Настойка дала о себе знать уже после первого «причастия». А может быть, они так сильно устали за эту ночь, что, стоило им лечь в кровать, сразу же заснули… Они спали эти недолгие три-четыре часа как младенцы — беззаботно, сбросив с себя груз недоверия и недовольства друг другом. Очистившись, исповедавшись и раскаявшись, Наташа лежала, положив голову на плечо Андрея и свернувшись калачиком. Андрей спал на спине, обвив правой рукой Наташину шею. Увидевший бы их в это время со стороны незнакомый человек ни за что бы не подумал, что еще час назад эта женщина была готова нанести телесные повреждения своему мужчине, а мужчина хотел уйти из этого дома и от этой женщины навсегда. Наверняка тот, кто впервые увидел бы их, мирно спящих в это время, подумал бы об идеальной семье… и уж наверняка бы не смог предположить, что эта пара проводит вместе последние часы в своей жизни и не пройдет и половины суток после их пробуждения, как Наташа и Андрей, Вобла и Шуруп, расстанутся навсегда.
* * *
Разбудила их Валентина в одиннадцатом часу. Она долго звонила, добившись своего: Наташа пошла открывать дверь. С Валентиной пришли ребятишки: Настя, Надюшка, Васька.

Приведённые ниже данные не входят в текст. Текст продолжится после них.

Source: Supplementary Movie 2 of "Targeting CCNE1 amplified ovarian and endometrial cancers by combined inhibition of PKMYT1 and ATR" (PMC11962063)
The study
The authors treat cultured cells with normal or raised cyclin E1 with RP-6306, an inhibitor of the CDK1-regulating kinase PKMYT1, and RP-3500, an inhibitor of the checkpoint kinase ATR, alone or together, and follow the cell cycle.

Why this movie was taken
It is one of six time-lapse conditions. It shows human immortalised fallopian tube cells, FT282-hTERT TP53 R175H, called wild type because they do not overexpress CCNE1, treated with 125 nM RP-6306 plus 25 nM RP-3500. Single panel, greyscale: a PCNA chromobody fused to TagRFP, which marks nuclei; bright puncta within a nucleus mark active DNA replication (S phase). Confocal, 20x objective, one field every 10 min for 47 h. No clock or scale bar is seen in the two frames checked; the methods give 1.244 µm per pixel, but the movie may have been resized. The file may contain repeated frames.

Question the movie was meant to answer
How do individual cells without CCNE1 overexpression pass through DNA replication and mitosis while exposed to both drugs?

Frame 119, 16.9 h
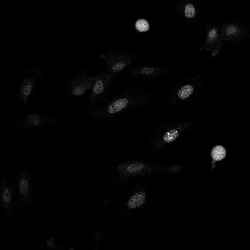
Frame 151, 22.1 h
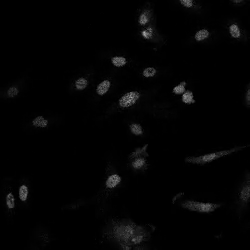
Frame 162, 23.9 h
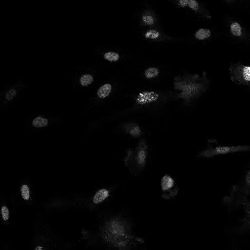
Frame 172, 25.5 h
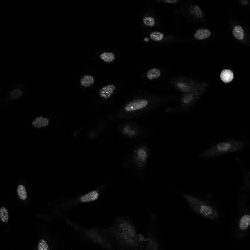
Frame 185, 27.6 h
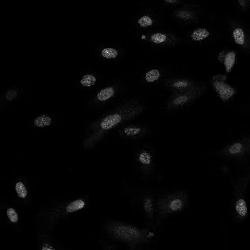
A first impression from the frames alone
A micronucleus-like body separates from an interphase nucleus hours after division, following PCNA-bright patches. Seen: the mother divides near 17.6 h. One daughter carries bright, uneven PCNA patches at 22.1-24.1 h that its sister lacks. A bud is visible at its edge at 24.4 h, and a separate small body lies beside a smoother nucleus from 24.6 h. Established: micronuclei usually form at mitotic exit from lagging chromatin. Inference: separation nearly 7 clock hours after division raises the possibility of interphase nuclear budding of a damaged domain, with the patches marking PCNA loaded at repair or leftover synthesis. The mother entered mitosis within about 0.6 h of her last visible foci, so under-replicated DNA is a plausible source. The simpler reading is a micronucleus made at telophase and hidden until the stacked daughters flattened near 21 h.

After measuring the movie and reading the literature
A small nucleus-like body emerges after cell division
In one cell, about six hours after its mother divided, a small nucleus-like body came into view beside the nucleus; it may have formed at division and been hidden by the nucleus, or budded off later, and this movie cannot decide.

The tests that would decide when this body formed, a DNA marker and z-stacks through mitotic exit, cannot be run on this movie. What follows rests on one event in one cell.

The body itself is real. After removing 57 repeats, the movie spans 47.0 h from its first frame, so the reader's clock needs correcting. The mother's last replication foci are at about 15.8 h, she is round at 16.3 h, and two daughters are present at 16.8 h. The daughter nuclei overlap until about 20.1 h. The lower one then carries a bright patch: peak-to-median 1.43-1.89 against 1.16-1.34 in its sister. A lobe appears from 22.2 h, and by 22.8 h a small body stands clear, with about a tenth of the nucleus's signal. It is followed for 11 h. The delay is about 6 h, not nearly 7.

When it formed is not shown. I lean, at about 60%, to a micronucleus made at division and hidden over its nucleus. A single plane with a low-aperture lens would let such a body add to the nucleus as a bright patch (inference). The nucleus becomes more even once the body is out. In the untreated movie, one small body is lost from view at its nucleus twice and seen again elsewhere.

Several measurements speak against this. The untreated body is hidden for only 10-20 min at a time, whereas here 2.5 h is needed. The lobe looks like a bud. The body moves about 5 pixels away from the patch's last position while the nucleus moves the other way. The nucleus has other bright spots, and after baseline the patch holds only about a third of the body's signal. Interphase budding therefore keeps about 27%, and a late-detaching mitotic bud about 10%. Signal totals around separation fit all of these. Repair or leftover synthesis in the patch is untested.

The sequence was found in 0 of 5 other movies, by a detector that picks up even this body late. The body later dims before and during the daughters' S phase; rupture, poor import and drift out of plane all remain possible.

The source paper reports about 2% of wild-type fixed cells with micronuclei across the doses plotted, so one is within ordinary background. In the passages read it does not time them in the movies. Late-appearing micronuclei, buds arising long after mitosis and rare buds that detach were filmed under replication stress in 2010, and interphase budding in 2011. This is one ambiguous example of a known kind.

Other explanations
1. Interphase budding and pinching off: about 27%. For: arc-shaped lobe then detachment in 20-40 min, body moving away from the nucleus, known under replication stress. Against: bud-to-micronucleus conversion is reported as rare; no DNA, lamin or z data; total signal near separation fits both readings.
2. A mitotic bud or bridge-linked micronucleus that detaches late: about 10%. For: arc; published kind. Not separable here from 1.
3. Debris from another cell: about 3%. Against: the lobe arises at the nucleus edge and its signal was within the nuclear outline; it stays near the pair for 11 h.
PCNA patch as repair or leftover synthesis: untested; overlap or a folded early-G1 nucleus would look the same. Noise, bleaching and splices are excluded by persistence, by the sister nucleus and by removing repeats.

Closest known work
Nearest: PMC2851613 (opened), live HeLa H2B-GFP under low hydroxyurea. Most micronuclei appear just after mitosis, some long after; 147/344 buds arise long after mitosis (one at 10 h); rare buds become micronuclei. Same: replication stress, late appearance. Differs: DNA marker, drug, cell type. What is left as new: only the drug pair and a PCNA-bright patch beforehand, in one cell.
PMC3206950 (opened): interphase budding coupled to membrane blebs in COLO 320DM, with lamin B1 and DNA live. Differs: double minutes, stalk and lamina seen.
PMC9046089 (opened): same reporter and FT282 cells with RP-6306; micronuclei in CCNE1-high cells. No late separation in the passages read.
PMC8080619 (opening only): review of micronucleus rupture, one possible reading of the dimming.

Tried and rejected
Signal conservation as a test of budding: holds near separation but both readings predict it. Patch excess against body signal: about a third after baseline, so weak. Stationary body uncovered by a moving nucleus: only partly holds, since the body also moves left by about 5 px. Untreated body as an overlap test: small brightening, ranges overlap, body too dim (about 300 of 9,000 units). Dimming as rupture or failed import: the fall is real, drift out of plane not excluded. Counting late micronuclei by condition: too few tracks and an insensitive detector. Other Movie 2 tracks (frames 173-191, 256-269): not seen as separating bodies at the scale viewed.

— Давай опохмеляться, — сказала Валентина, — хорош дрыхнуть. — Она подошла и села на кровать, несколько оттеснив Андрея от края постели к стене. — Прими сто грамм — полегчает.
— Не могу… — пробормотал Андрей, не отрывая головы от подушки. — Столько вчера выпил, что печенка лопнет.
— Не лопнет, вставай! — не унималась Валентина. — Наташ, готовь на стол.
— Да съели уже все! — крикнула из кухни Наталья. — Да и пить не можем больше. Лучше Сашку опохмели.
— Перебьется. Сами выпьем. Неси рюмку сюда, я Андрея тут опохмелю. Выпьет, поднимется, про Наташу споет. Неси!
— Не надо… Не надо… — запротестовал Андрей. — Мне еще хуже будет.
— Не будет. Вставай.
Валентина наклонилась к Андрею и коснулась губами его лба. Тот отпрянул:
— Перестань, Наталья увидит.
— Боишься?.. — прошептала Валентина и поднялась.
— А вы что, ночью дрались? — спросила она громко, обращаясь больше к Наталье, чем к Андрею.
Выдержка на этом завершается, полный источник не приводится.